全身が跳ね上がる。でも、もう痛くもなんともないよ。だってねえ、私は怒ってるんだよ。怒ってるんだよ。もう、本当に、本当にさあ!!!
「う……うさあい……うるさあい……タマ……っちは……私の……」
母が死んで。私が、怖くて動けなかった時。タマっちが、犯人を倒してくれた。タマっちは、私の王子さま。救世主で、ヒーローなんだ。それなのにさあ。それなのに、お前たちは、お前たちはさあ、何をしようとしてるんだよ!!!
「あの日から……私は、怒ってばっかり……それなのに、まだ怒らせるつもりなの……本当に、本当にさあ……」
矢を天へと放り投げた。雷撃がそこに吸われていく。
確認せずに走った。矢をまた握った。
立ちはだかる紅黒の怪物。
「死んでよ」
跳んだ。掴んだ。突き刺した。崩れていく。弱い。
そのままサソリ型の元へと突き進む。紅の矢の雨を感覚で避けた。タマっち。もう大丈夫。

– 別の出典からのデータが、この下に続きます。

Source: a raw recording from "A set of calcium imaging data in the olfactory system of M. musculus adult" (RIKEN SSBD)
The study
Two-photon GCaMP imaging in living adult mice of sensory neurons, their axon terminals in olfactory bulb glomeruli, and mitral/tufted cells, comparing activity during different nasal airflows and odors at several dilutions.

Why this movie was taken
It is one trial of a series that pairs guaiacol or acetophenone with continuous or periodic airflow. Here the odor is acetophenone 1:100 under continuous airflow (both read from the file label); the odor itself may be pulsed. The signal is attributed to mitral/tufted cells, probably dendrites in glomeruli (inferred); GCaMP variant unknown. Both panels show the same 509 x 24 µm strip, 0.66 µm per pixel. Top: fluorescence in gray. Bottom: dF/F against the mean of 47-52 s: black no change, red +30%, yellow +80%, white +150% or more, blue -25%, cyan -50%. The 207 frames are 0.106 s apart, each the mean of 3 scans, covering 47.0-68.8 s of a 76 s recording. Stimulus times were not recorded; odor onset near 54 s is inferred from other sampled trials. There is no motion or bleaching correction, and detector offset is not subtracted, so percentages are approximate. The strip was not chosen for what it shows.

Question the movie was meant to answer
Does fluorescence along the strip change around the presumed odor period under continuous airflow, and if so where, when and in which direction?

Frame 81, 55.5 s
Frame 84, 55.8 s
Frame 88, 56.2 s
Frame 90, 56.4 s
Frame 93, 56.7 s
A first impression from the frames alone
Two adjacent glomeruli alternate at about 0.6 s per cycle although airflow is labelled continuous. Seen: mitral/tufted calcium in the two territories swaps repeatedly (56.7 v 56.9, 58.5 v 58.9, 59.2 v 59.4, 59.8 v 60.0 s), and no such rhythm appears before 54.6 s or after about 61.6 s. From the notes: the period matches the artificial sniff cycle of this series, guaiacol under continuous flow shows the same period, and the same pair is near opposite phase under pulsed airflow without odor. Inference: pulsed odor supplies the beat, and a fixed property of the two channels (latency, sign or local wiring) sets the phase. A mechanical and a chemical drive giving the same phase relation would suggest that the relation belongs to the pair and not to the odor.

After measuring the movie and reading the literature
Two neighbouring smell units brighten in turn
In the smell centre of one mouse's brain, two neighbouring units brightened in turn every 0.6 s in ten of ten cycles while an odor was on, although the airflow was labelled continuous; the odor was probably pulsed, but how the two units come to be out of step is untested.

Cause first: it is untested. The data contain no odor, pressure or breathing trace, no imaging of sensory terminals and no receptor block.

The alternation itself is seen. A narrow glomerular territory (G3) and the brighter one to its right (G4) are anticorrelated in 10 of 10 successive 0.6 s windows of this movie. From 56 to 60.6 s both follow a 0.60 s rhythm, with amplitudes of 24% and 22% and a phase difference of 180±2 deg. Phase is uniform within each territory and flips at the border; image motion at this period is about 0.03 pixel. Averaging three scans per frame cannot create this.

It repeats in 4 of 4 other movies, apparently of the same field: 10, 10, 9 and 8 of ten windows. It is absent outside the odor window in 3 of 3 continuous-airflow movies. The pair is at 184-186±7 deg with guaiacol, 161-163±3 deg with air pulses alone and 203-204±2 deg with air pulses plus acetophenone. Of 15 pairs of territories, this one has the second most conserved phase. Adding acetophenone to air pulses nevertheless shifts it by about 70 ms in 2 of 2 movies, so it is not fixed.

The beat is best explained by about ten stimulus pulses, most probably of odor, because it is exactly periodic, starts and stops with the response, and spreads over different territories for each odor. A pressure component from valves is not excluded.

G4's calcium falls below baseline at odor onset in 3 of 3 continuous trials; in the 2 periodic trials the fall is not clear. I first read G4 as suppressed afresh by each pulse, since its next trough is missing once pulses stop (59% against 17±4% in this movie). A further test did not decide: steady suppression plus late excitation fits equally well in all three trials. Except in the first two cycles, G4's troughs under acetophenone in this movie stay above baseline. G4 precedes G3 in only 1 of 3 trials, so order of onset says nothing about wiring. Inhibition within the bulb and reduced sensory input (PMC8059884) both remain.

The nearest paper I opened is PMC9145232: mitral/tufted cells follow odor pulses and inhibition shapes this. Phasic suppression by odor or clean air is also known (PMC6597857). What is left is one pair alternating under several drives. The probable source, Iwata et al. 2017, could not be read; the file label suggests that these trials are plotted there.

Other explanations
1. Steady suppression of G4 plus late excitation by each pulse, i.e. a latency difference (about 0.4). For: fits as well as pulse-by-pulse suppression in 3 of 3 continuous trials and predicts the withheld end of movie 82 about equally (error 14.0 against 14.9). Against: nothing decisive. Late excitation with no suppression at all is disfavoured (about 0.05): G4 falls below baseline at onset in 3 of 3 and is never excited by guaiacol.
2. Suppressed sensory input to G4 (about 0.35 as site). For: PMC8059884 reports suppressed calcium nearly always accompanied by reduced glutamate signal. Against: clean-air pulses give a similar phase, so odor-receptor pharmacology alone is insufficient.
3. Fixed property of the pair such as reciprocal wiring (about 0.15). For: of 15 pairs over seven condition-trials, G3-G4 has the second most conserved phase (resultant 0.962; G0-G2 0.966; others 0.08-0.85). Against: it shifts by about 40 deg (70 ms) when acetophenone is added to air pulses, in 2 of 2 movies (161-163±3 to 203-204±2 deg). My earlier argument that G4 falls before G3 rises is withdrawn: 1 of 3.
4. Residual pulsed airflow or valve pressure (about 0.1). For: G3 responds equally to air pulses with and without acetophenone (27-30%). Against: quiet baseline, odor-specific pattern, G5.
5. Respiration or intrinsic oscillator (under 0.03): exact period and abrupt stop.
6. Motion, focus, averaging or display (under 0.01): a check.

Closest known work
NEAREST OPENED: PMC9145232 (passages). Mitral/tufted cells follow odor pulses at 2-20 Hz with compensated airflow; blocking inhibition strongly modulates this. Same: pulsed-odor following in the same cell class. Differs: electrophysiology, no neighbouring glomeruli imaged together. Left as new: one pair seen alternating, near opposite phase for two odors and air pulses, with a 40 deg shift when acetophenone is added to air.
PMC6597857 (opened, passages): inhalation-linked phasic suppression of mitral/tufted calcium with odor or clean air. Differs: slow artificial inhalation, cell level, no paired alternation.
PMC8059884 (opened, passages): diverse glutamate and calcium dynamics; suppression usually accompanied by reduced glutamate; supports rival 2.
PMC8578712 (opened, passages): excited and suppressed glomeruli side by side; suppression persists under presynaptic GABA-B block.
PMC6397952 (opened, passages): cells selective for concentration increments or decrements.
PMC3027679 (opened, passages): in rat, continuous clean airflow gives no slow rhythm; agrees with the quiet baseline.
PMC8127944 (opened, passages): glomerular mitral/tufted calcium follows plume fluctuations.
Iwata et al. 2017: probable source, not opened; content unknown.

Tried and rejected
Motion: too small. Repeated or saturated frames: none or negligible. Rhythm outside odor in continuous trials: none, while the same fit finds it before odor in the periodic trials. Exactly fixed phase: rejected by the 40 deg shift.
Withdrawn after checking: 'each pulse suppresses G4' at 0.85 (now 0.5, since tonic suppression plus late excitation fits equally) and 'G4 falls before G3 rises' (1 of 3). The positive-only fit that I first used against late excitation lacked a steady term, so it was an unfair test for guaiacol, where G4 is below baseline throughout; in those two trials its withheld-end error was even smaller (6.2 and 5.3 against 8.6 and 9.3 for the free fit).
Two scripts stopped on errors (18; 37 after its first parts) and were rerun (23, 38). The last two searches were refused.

尾の軌道が変わる。私に狙いを変えたみたい。数珠繋ぎになった尾で、私を殴りつけるつもりだ。
でもそんな単調な攻撃、当たるわけな──
「え」
身体が、止まった。
ああ、そっか。
神様の、くそやろー。
「──」
身体が吹き飛んでいる気がする。
ああ、でももうそんなのどうでもいいよ。
腐った世界、救われない私、助けてくれない神様。
私はこれから殺される。ああ、殺されてあげるよ。
でも呪うよ。呪い殺すよ。化物どもも、その親玉も、どうにもならないこの世界ごと。
呪ってやる。消えてしまえばいい。何もかも。許さない。殺してやる。この世界が滅ぶまで、何度でも、何度でも──
*
私は、何のために戦っていたのだろう。
この世界を救うためだ。
でもなぜ、世界を救いたいと思ったんだろう。
贖罪?
いや……刀を取る理由が欲しかっただけだ。
私は、幼少期から刀と共にあった。
刀を持つ理由を知る前から、刀を握っていた。
だから、刀が無いと不安だった。
刀があれば、不安も、迷いも、断ち切れると思っていたのかもしれない。
──利己的だ。
己が抱える闇と、その種と、そして、自分を案じる人々と向き合うことをせず、ただ、救いの道に縋った。
私に、刀を握る資格はない。
私が世界を救うなど、あまりにも不遜だった。
──どうでもいいじゃないか──
どうでも、いい?
──私はそなたを救うことができる。そなたは私を使うことができる。ただそれだけの話じゃないか──
お前は、これでいいと思うのか?
──ああ、そのままでいい。神剣生大刀の名において、そなたを赦そう──
*
根の世界。化物は七体。土井球子、伊予島杏、共に戦闘不能。死を待つ二人。しかし──
「神剣・生大刀。今ここに、その威を示し給へ」
一振りの神風が吹く。
なんのことはない、ただの演武。しかしそれは正しく神の舞いであった。
殺人器と謳われた神代の戦士たち。ただし所詮は対人兵器に過ぎない。
今の乃木若葉には、偏に風の前の塵に同じ。
鎌鼬が円状に流れ、それは殺人器の群れを芥へと変えた。わずか数秒の出来事だった。
静寂が訪れる。回復した二人が見たのは、根の世界で刀を納める、武神の姿だった。